[Records excerpted from a collection]
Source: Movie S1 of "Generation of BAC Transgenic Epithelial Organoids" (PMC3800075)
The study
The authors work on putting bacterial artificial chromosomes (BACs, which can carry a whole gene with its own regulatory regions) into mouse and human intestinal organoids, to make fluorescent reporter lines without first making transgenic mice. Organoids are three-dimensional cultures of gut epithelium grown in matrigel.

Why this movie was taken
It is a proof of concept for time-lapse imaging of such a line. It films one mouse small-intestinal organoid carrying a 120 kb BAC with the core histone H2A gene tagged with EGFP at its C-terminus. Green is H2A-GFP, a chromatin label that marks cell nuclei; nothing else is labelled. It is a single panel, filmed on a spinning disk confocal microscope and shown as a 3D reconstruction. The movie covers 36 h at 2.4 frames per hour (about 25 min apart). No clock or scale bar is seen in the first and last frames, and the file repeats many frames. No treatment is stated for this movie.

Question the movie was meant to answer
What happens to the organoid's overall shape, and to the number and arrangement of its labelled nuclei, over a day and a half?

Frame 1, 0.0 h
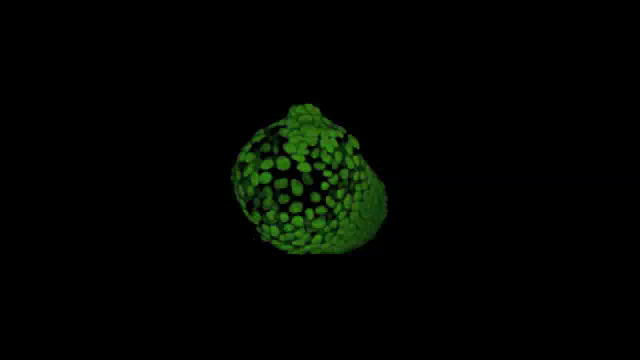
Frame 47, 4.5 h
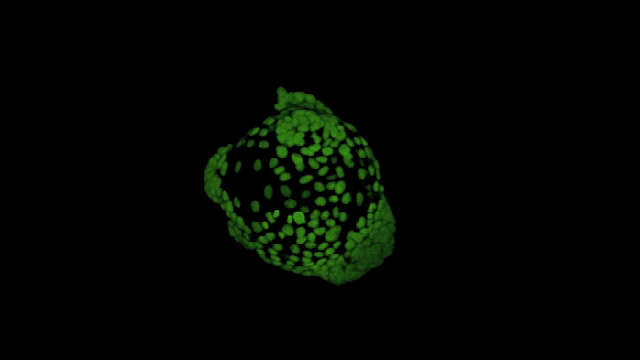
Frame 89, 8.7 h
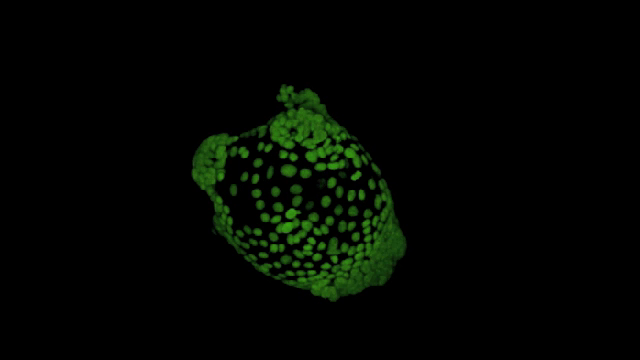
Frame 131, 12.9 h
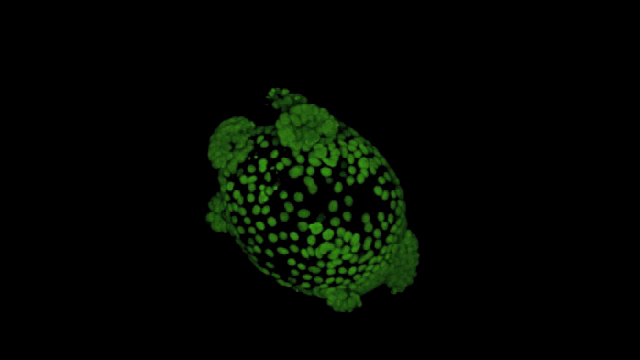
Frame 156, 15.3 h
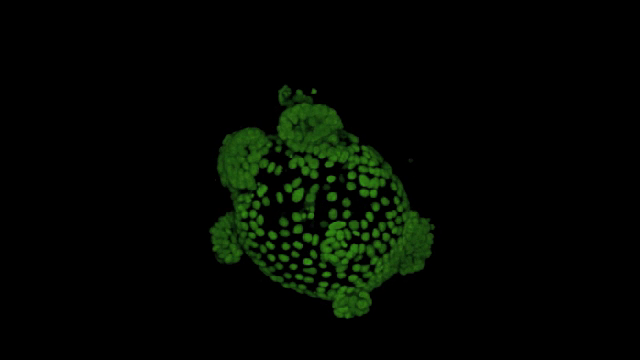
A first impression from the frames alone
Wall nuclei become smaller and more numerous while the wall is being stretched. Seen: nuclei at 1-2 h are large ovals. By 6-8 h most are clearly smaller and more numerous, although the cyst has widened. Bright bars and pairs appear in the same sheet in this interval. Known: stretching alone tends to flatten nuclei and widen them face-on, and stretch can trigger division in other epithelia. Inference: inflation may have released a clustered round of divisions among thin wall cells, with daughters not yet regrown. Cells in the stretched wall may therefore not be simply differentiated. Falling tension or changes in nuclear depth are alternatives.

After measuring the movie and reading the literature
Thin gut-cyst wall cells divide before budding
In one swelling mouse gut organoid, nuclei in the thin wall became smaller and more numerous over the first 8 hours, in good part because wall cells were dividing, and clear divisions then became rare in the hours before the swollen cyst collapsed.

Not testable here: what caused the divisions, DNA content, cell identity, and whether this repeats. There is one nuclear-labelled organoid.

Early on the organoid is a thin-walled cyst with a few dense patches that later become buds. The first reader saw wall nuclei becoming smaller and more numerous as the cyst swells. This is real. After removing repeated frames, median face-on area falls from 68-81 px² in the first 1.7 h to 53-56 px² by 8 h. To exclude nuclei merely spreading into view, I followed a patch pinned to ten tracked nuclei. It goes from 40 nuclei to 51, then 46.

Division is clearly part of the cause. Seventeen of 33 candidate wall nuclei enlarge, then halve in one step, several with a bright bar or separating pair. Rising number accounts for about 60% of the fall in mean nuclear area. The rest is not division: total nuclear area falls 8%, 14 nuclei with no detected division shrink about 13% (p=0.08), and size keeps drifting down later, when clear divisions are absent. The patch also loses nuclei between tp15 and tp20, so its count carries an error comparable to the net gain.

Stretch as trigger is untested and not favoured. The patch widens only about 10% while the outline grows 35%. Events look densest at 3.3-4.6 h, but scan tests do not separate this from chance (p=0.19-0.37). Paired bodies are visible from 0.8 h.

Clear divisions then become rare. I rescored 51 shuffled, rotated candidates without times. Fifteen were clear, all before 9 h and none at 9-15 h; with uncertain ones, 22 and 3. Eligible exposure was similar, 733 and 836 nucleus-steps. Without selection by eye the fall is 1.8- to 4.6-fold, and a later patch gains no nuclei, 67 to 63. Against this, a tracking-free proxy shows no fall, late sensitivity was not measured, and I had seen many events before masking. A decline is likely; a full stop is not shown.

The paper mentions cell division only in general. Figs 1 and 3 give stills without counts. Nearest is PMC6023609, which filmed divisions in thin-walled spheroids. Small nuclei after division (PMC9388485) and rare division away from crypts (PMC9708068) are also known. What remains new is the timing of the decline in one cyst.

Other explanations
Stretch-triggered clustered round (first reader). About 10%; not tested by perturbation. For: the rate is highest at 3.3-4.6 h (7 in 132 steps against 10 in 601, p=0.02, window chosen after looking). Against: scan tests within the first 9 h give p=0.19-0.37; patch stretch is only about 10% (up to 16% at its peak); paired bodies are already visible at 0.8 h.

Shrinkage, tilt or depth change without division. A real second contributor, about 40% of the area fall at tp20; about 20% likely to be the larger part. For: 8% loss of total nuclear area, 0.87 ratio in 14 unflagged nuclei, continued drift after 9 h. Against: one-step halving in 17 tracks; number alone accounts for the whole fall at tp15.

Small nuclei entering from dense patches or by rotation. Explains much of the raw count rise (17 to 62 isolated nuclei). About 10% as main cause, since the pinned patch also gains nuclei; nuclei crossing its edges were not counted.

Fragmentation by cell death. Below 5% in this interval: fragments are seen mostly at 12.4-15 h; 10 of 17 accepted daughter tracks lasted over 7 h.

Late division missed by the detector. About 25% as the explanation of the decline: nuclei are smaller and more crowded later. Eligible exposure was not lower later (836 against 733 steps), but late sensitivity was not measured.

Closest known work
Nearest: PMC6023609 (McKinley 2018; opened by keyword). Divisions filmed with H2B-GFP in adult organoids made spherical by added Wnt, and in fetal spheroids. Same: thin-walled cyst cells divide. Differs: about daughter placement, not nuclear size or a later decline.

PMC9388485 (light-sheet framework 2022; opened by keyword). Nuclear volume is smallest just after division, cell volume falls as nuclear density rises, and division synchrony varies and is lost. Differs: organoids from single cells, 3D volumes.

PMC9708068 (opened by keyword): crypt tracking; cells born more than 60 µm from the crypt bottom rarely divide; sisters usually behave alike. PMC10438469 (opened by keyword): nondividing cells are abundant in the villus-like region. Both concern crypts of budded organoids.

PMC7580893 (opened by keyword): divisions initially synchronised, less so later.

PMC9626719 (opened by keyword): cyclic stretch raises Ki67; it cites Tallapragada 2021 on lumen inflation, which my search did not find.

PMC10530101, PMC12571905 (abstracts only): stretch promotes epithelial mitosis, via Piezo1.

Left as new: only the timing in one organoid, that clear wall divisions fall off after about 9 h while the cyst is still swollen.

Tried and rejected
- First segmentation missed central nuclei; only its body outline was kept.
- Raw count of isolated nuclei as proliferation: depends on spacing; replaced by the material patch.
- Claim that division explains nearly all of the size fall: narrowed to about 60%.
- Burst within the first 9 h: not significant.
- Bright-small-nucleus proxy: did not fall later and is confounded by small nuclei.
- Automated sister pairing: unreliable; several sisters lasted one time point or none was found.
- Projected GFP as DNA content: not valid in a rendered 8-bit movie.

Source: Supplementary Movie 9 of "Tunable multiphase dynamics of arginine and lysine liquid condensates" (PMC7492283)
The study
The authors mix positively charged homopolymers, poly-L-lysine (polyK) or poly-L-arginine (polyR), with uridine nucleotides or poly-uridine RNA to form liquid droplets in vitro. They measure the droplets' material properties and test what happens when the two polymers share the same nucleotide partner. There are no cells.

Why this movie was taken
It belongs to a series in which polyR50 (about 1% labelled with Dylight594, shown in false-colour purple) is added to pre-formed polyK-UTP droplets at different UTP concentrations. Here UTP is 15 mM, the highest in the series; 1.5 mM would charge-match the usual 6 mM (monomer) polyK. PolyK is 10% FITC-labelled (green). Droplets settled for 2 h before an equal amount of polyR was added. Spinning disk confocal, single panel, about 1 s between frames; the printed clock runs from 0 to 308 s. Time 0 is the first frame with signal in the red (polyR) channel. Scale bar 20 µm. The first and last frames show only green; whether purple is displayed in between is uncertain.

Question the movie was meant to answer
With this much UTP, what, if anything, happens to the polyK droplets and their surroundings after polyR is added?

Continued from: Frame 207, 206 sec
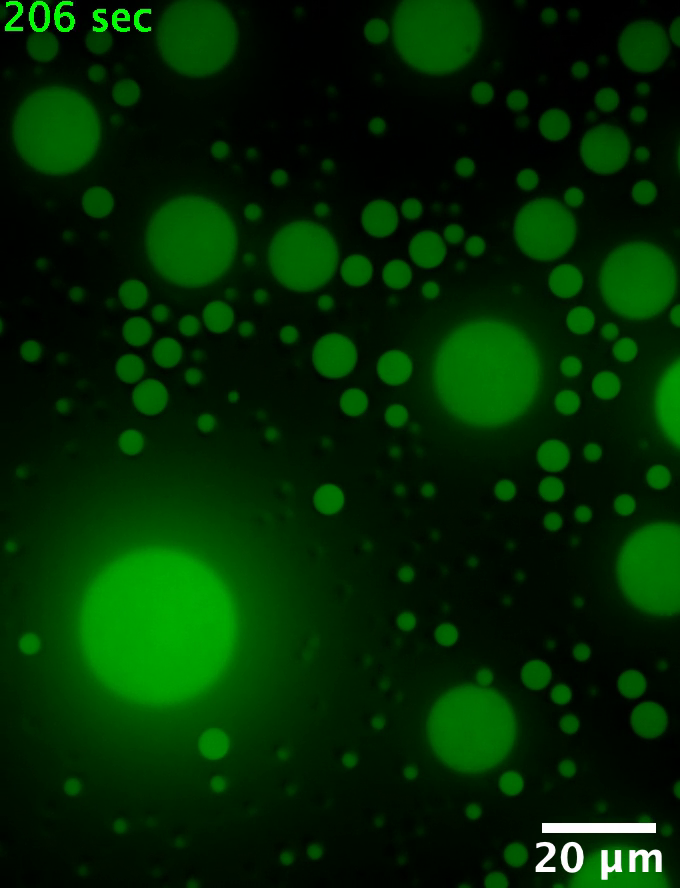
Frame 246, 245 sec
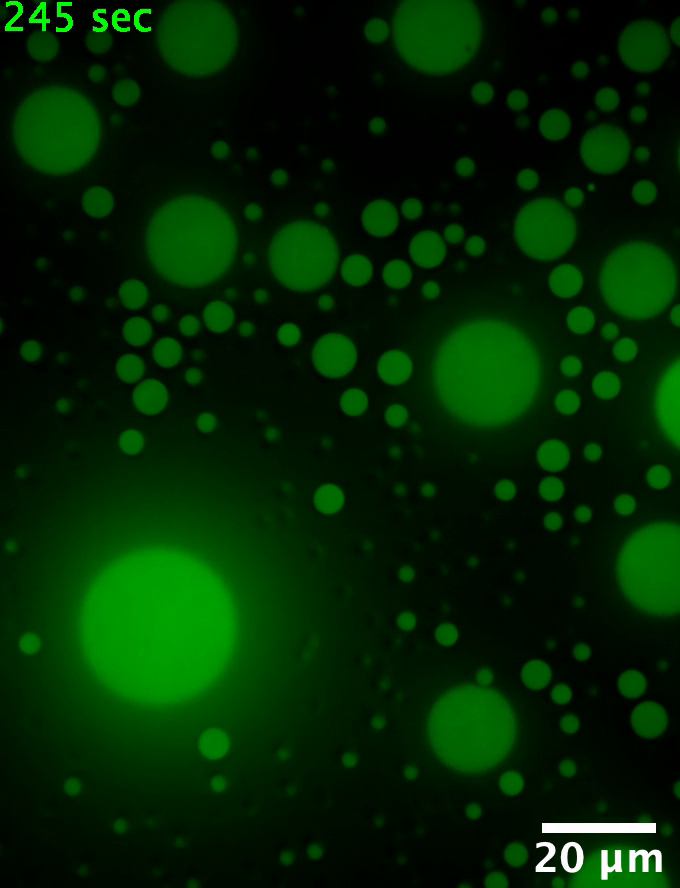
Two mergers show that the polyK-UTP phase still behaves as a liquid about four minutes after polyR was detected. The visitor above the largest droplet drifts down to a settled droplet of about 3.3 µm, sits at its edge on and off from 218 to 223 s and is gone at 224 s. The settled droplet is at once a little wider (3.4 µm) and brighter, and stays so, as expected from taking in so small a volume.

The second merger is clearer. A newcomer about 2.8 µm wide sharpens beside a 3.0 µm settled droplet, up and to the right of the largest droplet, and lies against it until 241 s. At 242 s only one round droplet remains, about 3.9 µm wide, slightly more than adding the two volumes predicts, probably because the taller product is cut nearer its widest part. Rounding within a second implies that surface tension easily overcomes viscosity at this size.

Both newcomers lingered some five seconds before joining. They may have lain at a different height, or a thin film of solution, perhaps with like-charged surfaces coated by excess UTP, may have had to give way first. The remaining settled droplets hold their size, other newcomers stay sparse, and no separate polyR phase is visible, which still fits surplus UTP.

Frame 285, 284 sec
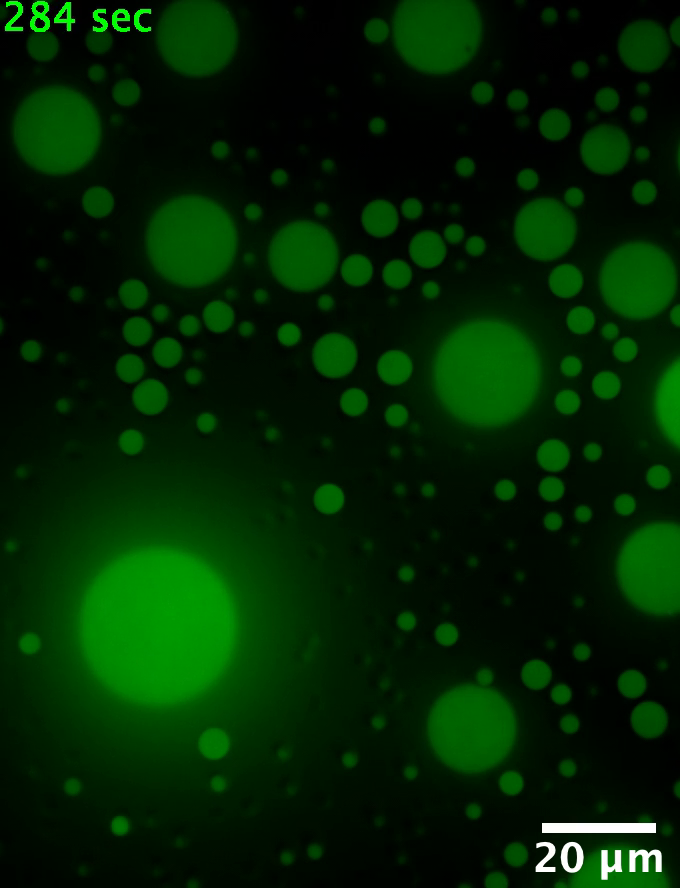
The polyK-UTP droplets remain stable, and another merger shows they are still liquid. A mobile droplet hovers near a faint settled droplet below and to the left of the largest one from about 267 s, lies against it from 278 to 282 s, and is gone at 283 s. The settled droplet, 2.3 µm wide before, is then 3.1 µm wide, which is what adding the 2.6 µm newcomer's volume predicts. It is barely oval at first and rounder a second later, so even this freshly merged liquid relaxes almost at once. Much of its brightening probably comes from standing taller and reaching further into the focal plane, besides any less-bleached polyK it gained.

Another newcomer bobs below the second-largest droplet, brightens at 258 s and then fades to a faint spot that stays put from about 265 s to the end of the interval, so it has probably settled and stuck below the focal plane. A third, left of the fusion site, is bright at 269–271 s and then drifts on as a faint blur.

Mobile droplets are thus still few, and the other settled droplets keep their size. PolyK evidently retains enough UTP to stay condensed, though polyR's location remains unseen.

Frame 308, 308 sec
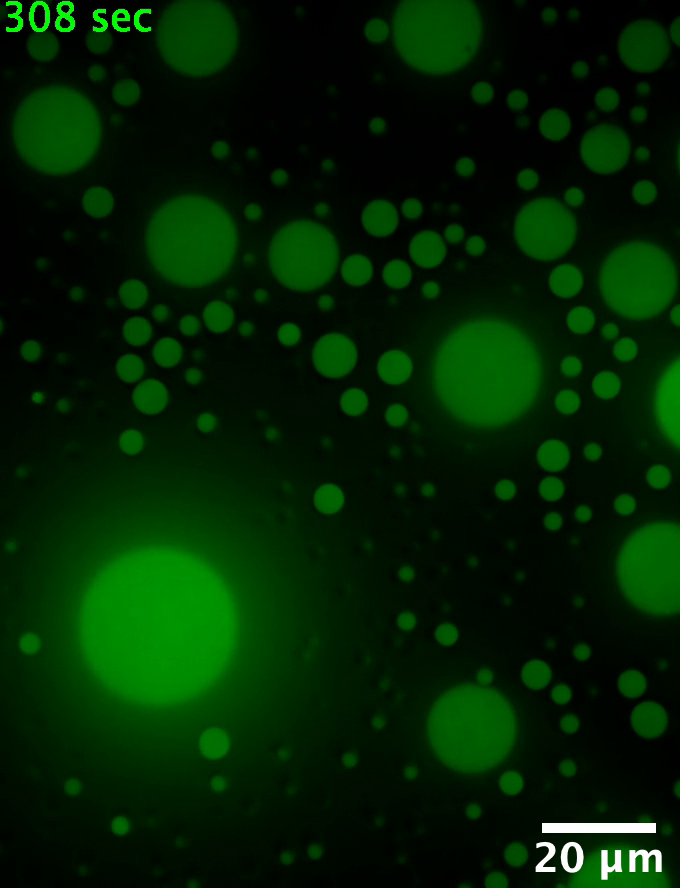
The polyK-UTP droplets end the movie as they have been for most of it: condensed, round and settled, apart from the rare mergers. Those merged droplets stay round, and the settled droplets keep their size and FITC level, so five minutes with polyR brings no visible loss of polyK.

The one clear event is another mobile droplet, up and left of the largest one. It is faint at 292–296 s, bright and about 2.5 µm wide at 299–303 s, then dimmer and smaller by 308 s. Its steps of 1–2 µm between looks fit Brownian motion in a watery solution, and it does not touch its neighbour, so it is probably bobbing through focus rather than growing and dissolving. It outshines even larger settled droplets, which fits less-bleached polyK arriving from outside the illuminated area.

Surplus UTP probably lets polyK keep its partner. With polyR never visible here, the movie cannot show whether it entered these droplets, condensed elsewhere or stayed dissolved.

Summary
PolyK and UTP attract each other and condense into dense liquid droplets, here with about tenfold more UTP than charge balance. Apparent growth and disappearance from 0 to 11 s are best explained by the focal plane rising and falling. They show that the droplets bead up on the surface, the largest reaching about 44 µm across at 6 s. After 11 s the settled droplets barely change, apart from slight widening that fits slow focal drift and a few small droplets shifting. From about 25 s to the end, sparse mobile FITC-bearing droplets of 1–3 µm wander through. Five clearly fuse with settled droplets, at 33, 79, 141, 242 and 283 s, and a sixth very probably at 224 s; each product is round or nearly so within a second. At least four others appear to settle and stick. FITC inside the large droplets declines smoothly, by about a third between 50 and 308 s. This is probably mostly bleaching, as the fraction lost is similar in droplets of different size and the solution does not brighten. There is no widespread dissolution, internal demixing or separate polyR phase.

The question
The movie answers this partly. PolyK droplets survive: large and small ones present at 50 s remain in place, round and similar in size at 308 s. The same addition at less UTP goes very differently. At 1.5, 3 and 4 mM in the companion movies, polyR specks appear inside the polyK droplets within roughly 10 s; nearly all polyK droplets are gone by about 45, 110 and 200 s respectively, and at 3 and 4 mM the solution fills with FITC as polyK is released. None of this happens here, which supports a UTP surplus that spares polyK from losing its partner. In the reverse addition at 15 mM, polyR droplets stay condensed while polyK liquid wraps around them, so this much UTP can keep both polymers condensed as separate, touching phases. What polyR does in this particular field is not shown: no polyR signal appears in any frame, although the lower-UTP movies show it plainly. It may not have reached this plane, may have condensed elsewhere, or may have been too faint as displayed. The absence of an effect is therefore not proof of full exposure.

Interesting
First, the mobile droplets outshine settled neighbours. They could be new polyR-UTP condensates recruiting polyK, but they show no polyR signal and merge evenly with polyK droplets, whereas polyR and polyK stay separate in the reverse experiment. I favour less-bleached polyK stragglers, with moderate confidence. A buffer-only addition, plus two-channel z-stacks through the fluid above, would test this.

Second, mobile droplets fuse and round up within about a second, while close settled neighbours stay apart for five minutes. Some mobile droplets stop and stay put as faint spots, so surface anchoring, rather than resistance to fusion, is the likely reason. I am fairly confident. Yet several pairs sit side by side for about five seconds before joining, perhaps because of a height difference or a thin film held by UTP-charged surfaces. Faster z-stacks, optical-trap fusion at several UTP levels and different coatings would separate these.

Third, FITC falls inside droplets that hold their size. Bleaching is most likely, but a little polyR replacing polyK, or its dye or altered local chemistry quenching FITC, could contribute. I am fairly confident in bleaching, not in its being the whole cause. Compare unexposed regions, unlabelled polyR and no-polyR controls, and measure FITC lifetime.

Directions
Within the entries, find all lines holding "Source" and copy each one.

Final answer
Source: Movie S1 of "Generation of BAC Transgenic Epithelial Organoids" (PMC3800075)
Source: Supplementary Movie 9 of "Tunable multiphase dynamics of arginine and lysine liquid condensates" (PMC7492283)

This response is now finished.